Home > Enterprise >  MySQL: How do I Optimize this JOIN Query?
MySQL: How do I Optimize this JOIN Query?

Time:09-18

I have 3 tables; artist, album, song_cover, and song. I would like to select an album and the total number of songs in that album. Am currently using this query, but it is logged in the mysql-slow.log file. In the PHPMyAdmin, the query speed is inconsistent.
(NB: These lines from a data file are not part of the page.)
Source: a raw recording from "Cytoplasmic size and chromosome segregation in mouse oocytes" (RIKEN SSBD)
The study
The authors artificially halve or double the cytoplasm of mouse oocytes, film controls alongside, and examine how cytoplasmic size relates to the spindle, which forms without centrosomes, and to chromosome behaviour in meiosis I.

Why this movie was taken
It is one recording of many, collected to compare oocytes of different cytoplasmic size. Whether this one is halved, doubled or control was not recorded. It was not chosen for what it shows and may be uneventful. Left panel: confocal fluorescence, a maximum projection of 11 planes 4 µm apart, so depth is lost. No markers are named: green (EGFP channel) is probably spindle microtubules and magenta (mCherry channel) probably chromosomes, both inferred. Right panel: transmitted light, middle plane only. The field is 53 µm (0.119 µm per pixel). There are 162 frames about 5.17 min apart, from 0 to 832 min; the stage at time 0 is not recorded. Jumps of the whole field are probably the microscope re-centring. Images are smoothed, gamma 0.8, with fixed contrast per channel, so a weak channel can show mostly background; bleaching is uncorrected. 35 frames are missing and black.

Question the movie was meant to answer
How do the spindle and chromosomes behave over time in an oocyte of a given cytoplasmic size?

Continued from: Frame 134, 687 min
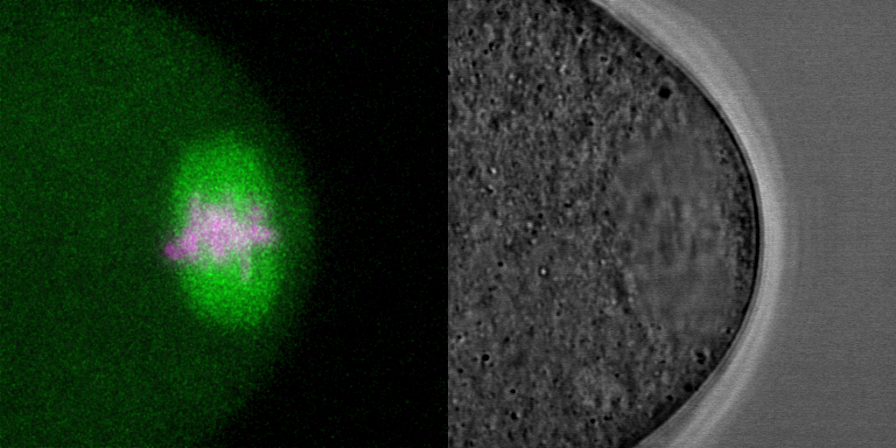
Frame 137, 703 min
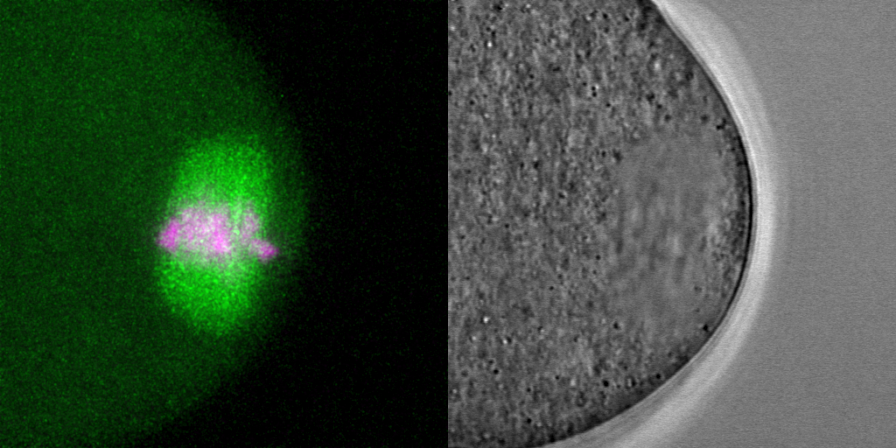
The oocyte keeps its main plate but still cannot hold every bivalent in it. The dense core of the plate is unchanged at about 6 µm deep along the spindle; only the outer span falls, from about 10 to 9 µm, as the thin strand that reached toward one pole blurs and is no longer distinct at 698–703 min. The body at the interior-facing edge now sits closer to the main row. The spindle stays near 23 µm long with no separating sets, so this is small-scale adjustment within metaphase, not anaphase.

The cortex-facing end goes the other way. By 693 min it has split into a small fork, and at 703 min a compact body protrudes beyond the spindle edge, with microtubule-rich space between the forked end and the main mass. The dimming at 687 min was therefore not a lasting capture, if this is the same bivalent. Poorly attached kinetochores there could still be sustaining the checkpoint.

The spindle's axis turns by roughly 15° while staying nearly parallel to the nearest cortex. Its centre remains about 10–11 µm away, without further approach.

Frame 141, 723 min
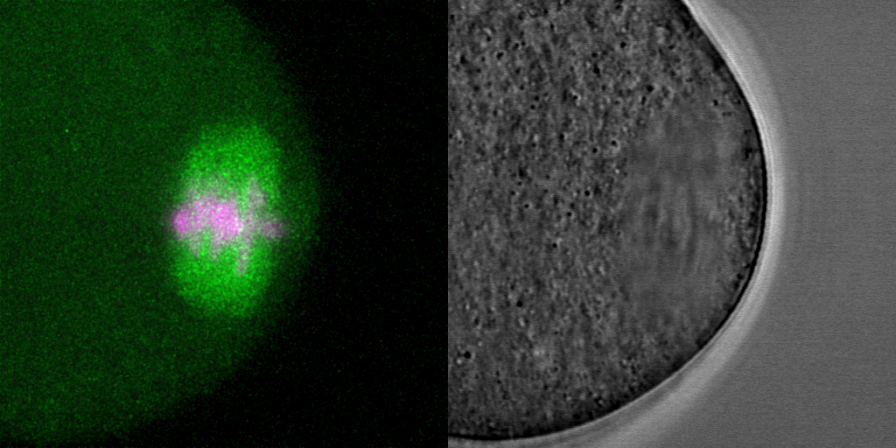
The oocyte is stretching chromatin farther toward the poles without pulling the chromosomes into two sets, so a stable plate has not formed. The dense central mass stays about 6–7 µm deep at the equator. By 718 min several fingers of chromatin extend from it toward the pole farther around the cortex, and at 723 min the longest reaches about 4 µm past the mass. Another arm points to the opposite pole, so chromatin near the cortex-facing end now spans about 11–12 µm along the axis.

Rods in transmitted light have become longer and more parallel, which supports bivalents under strong bipolar kinetochore pull. Uneven stretching could precede anaphase, but an unaligned bivalent or better focus also fits; the spindle is unchanged at about 23 µm.

The compact body at the cortex-facing edge persists but is fainter, probably because it moved in depth. The spindle centre remains about 11 µm from the cortex, without further approach.

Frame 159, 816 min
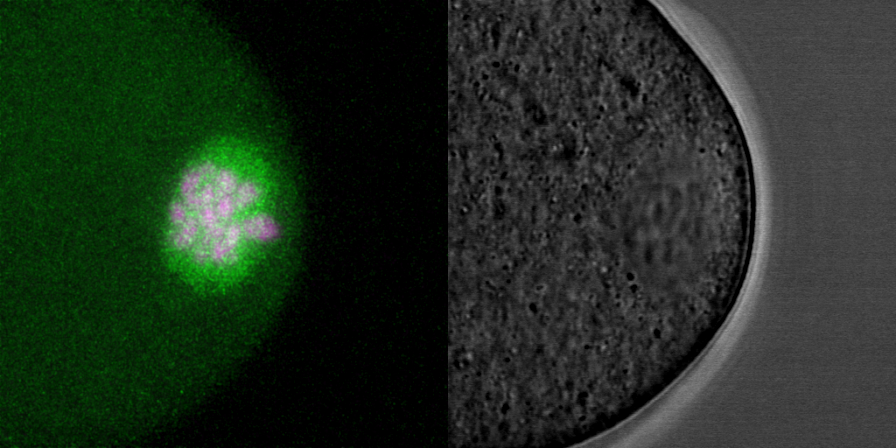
The oocyte did not enter anaphase. The stretched fingers seen at 723 min led to a looser plate, not to separating homologues. By 754 min the dense chromosome mass had deepened by about half, from roughly 5 to 8 µm at half its peak signal, while the outer span stayed near 11 µm and the spindle shortened only from about 23 to 22 µm. Such slight foreshortening suggests real loss of alignment as well as tilt. The spindle then shortened gradually to about 19 µm at 816 min, as its chromosomes resolved into a dozen or more rounded bodies and the rods in transmitted light became short dots. This later change is probably tilt, showing the plate's face and its bivalents partly end-on, rather than spindle collapse.

The compact body at the cortex-facing edge is bright again and still half outside the spindle, supporting its earlier dimming as a change in depth. Its weak attachments could contribute to checkpoint signalling, but elsewhere a few misaligned bivalents elicit only a weak response (PMC3898714), so other kinetochores may also be involved. Over 13 hours after breakdown, no polar body is visible. Oocytes elsewhere divided 7–9 hours after breakdown (PMC6168559), yet another oocyte of this set filmed the same day entered anaphase only about 12.7 hours after its own. This oocyte is therefore delayed, perhaps from conditions shared that day, and need not be permanently arrested. The spindle centre holds about 10 µm from the cortex.

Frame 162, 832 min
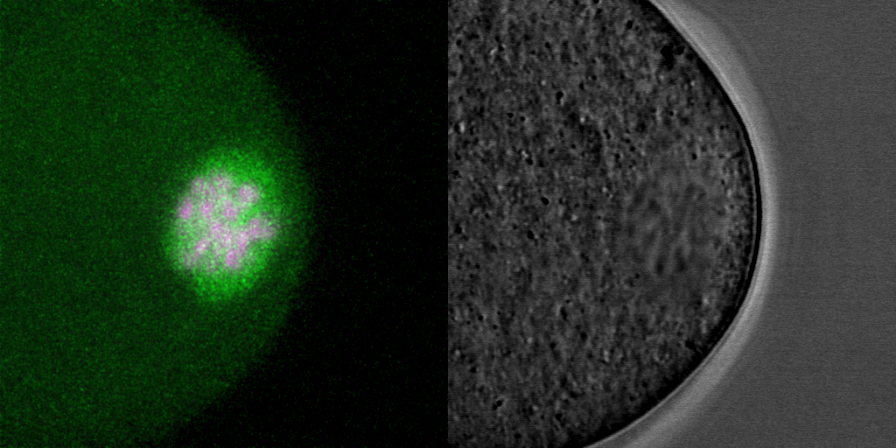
The oocyte ends the recording still in an imperfectly aligned meiosis I spindle, about 13.5 hours after breakdown, with no anaphase. The bivalents stay spread as a dozen or more bodies across about 12–13 µm, inside a probable spindle still near 19 µm long, so neither the loosening nor the apparent shortening has gone further. In transmitted light, the short dots become longer, curved rods by 827–832 min, probably bivalents seen more side-on after a slight tilt or focus change.

The compact body at the cortex-facing edge remains half outside the spindle to 822 min, then draws closer, and by 832 min it is fainter and largely overlaps microtubule signal. Microtubules may have captured it again, but earlier contacts did not last, and a roll or change in depth would look similar. Unstable attachment there could still be sustaining the checkpoint, though no marker here reports it.

The spindle centre remains about 10 µm from the cortex. It has more than halved its in-plane distance since 47–90 min, but has held still since about 590 min with its side, not a pole, toward the cortex. With cytoplasmic size unrecorded, neither the delay nor this partial approach can be attributed to it.

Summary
Mouse oocytes divide without centrosomes: MTOCs and chromatin build the spindle, kinetochores pull bivalents into alignment, and actin normally moves the spindle to the cortex for an unequal division. This oocyte began in prophase I, with condensed chromatin around its nucleolus. Its germinal vesicle broke down between 16 and 26 min, and by 47 min probable microtubules surrounded the chromatin as an apolar ball. Bivalents became separate over the ball, forming a probable belt around its core at 103–134 min. The spindle became bipolar from about 181 min, and bivalents approached the equator by 331 min. Thereafter they tightened into a plate and loosened repeatedly, while compact bodies came and went at the spindle's edge. The spindle approached the cortex slowly and incompletely: its centre lay 22–23 µm away at 47–90 min, about 14 µm by 240 min, then, after a long plateau and repeated pivots, 10–11 µm from 589 min to the end. No anaphase had occurred by 832 min, about 13.5 hours after breakdown, so the oocyte was delayed or arrested in meiosis I.

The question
The movie answers partly. It shows one oocyte's path clearly: compact chromatin (0 min), scattered bivalents in a newly bipolar, broad-ended spindle (181 min), a near-metaphase row (372 min), a body outside the spindle (589 min), and undivided chromosomes in a spindle lying parallel to the cortex about 10 µm away (832 min). It cannot show segregation, which never occurred, and changing tilt makes plate width and spindle length uncertain. Published mouse oocytes divided 7–9 hours after breakdown (PMC6168559), but another oocyte of this set filmed the same day, also of unrecorded size, entered anaphase only about 12.7 hours after its own, so slow timing may be shared rather than peculiar to this cell. The movie also cannot link behaviour to size. The visible arc fits a diameter near 61 µm until 155 min, roughly half a full-sized oocyte's volume if equatorial; later the cortex beside the spindle curves more sharply (arcs near 53–57 µm), so later arcs are a poor guide to size.

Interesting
First, a compact body stays at or beyond the spindle edge for much of 460–832 min, with apparent contacts that do not last; others lay outside at 186–264 min and later rejoined. The late one may be a poorly attached bivalent. Its position outside is fairly certain; its identity is not. One such body may not suffice to hold anaphase, since mouse oocytes elsewhere respond weakly to a few misaligned bivalents (PMC3898714). Kinetochore and MAD2 reporters would test this, and MPS1 inhibition should trigger anaphase if the checkpoint is holding it.

Second, the spindle's approach comes in two steps, one before about 240 min, while bipolarity is still being established, and one at 574–589 min, when it turns about 50° from nearly pole-first to parallel with the cortex. Pole-first orientation at 476–491 and 548 min brought no advance, so orientation and approach may be separable. I am fairly sure of the in-plane approach and moderately sure of the pivot, not of their cause; cell shape change may contribute to the first step. Actin imaging, formin-2 perturbation and 3D tracking would help.

Third, stretched chromatin fingers at 723 min precede a looser plate by 754 min. Lost attachments, or weakened cohesion under prolonged pull, could explain this, but so could tilt. Confidence is low; 3D kinetochore counts would show whether bivalents stayed intact.

Sometimes it will execute for 0.0005 seconds and other times, 2 seconds or more.

SELECT /*  MAX_EXECUTION_TIME(1000) */ album.*, 
artist_id, artist_aka, artist_slug, artist_profile_image, cover_filename,
(
   SELECT COUNT(*)
   FROM song
   WHERE song.song_album_id = album.album_id
) AS TotalSongs
FROM album 
LEFT JOIN artist ON album.album_artist = artist.artist_id 
LEFT JOIN song_cover ON album.album_cover_id = song_cover.cover_id 
ORDER BY album_id DESC LIMIT 0, 11

ROWS artist: 15,978, album: 14,167, song: 67,559, song_cover: 12,668

EXPLAIN enter image description here

Thank you in advance.

CodePudding user response:

I would write it this way:

EXPLAIN SELECT b.*,
  a.artist_id, a.artist_aka, a.artist_slug, a.artist_profile_image, 
  c.cover_filename,
  COUNT(*) AS TotalSongs
FROM album AS b
INNER JOIN artist AS a ON b.album_artist = a.artist_id
LEFT OUTER JOIN song AS s ON s.song_album_id = b.album_id
LEFT OUTER JOIN song_cover AS c ON b.album_cover_id = c.cover_id
GROUP BY b.album_id
ORDER BY b.album_id DESC LIMIT 0, 11;

This eliminates the dependent subquery, in favor of another join and GROUP BY.

Here's the EXPLAIN report as near as I can guess at it:

 ---- ------------- ------- ------------ -------- ------------------------------------- --------------- --------- ----------------------- ------ ---------- --------------------- 
| id | select_type | table | partitions | type   | possible_keys                       | key           | key_len | ref                   | rows | filtered | Extra               |
 ---- ------------- ------- ------------ -------- ------------------------------------- --------------- --------- ----------------------- ------ ---------- --------------------- 
|  1 | SIMPLE      | b     | NULL       | index  | PRIMARY,album_cover_id,album_artist | PRIMARY       | 4       | NULL                  |    1 |   100.00 | Backward index scan |
|  1 | SIMPLE      | a     | NULL       | eq_ref | PRIMARY                             | PRIMARY       | 4       | test.b.album_artist   |    1 |   100.00 | NULL                |
|  1 | SIMPLE      | s     | NULL       | ref    | song_album_id                       | song_album_id | 4       | test.b.album_id       |    1 |   100.00 | Using index         |
|  1 | SIMPLE      | c     | NULL       | eq_ref | PRIMARY                             | PRIMARY       | 4       | test.b.album_cover_id |    1 |   100.00 | NULL                |
 ---- ------------- ------- ------------ -------- ------------------------------------- --------------- --------- ----------------------- ------ ---------- --------------------- 

I have no data in my tables, so the row counts are trivial.

There's still a problem that it's doing an index-scan of album, which in your case is 14,167 rows. That could be costly.

But the other joins are all using indexes. Two of them are type: eq_ref, indicating that it's joining to the primary key of those tables.

I changed the join to artist to an inner join. I can't see how an album could not reference an artist. But I suppose it's possible for an album to have no songs, hence the outer join.

I find it strange that you join album directly to song_cover. Wouldn't song_cover also need to reference the original song it's a cover of?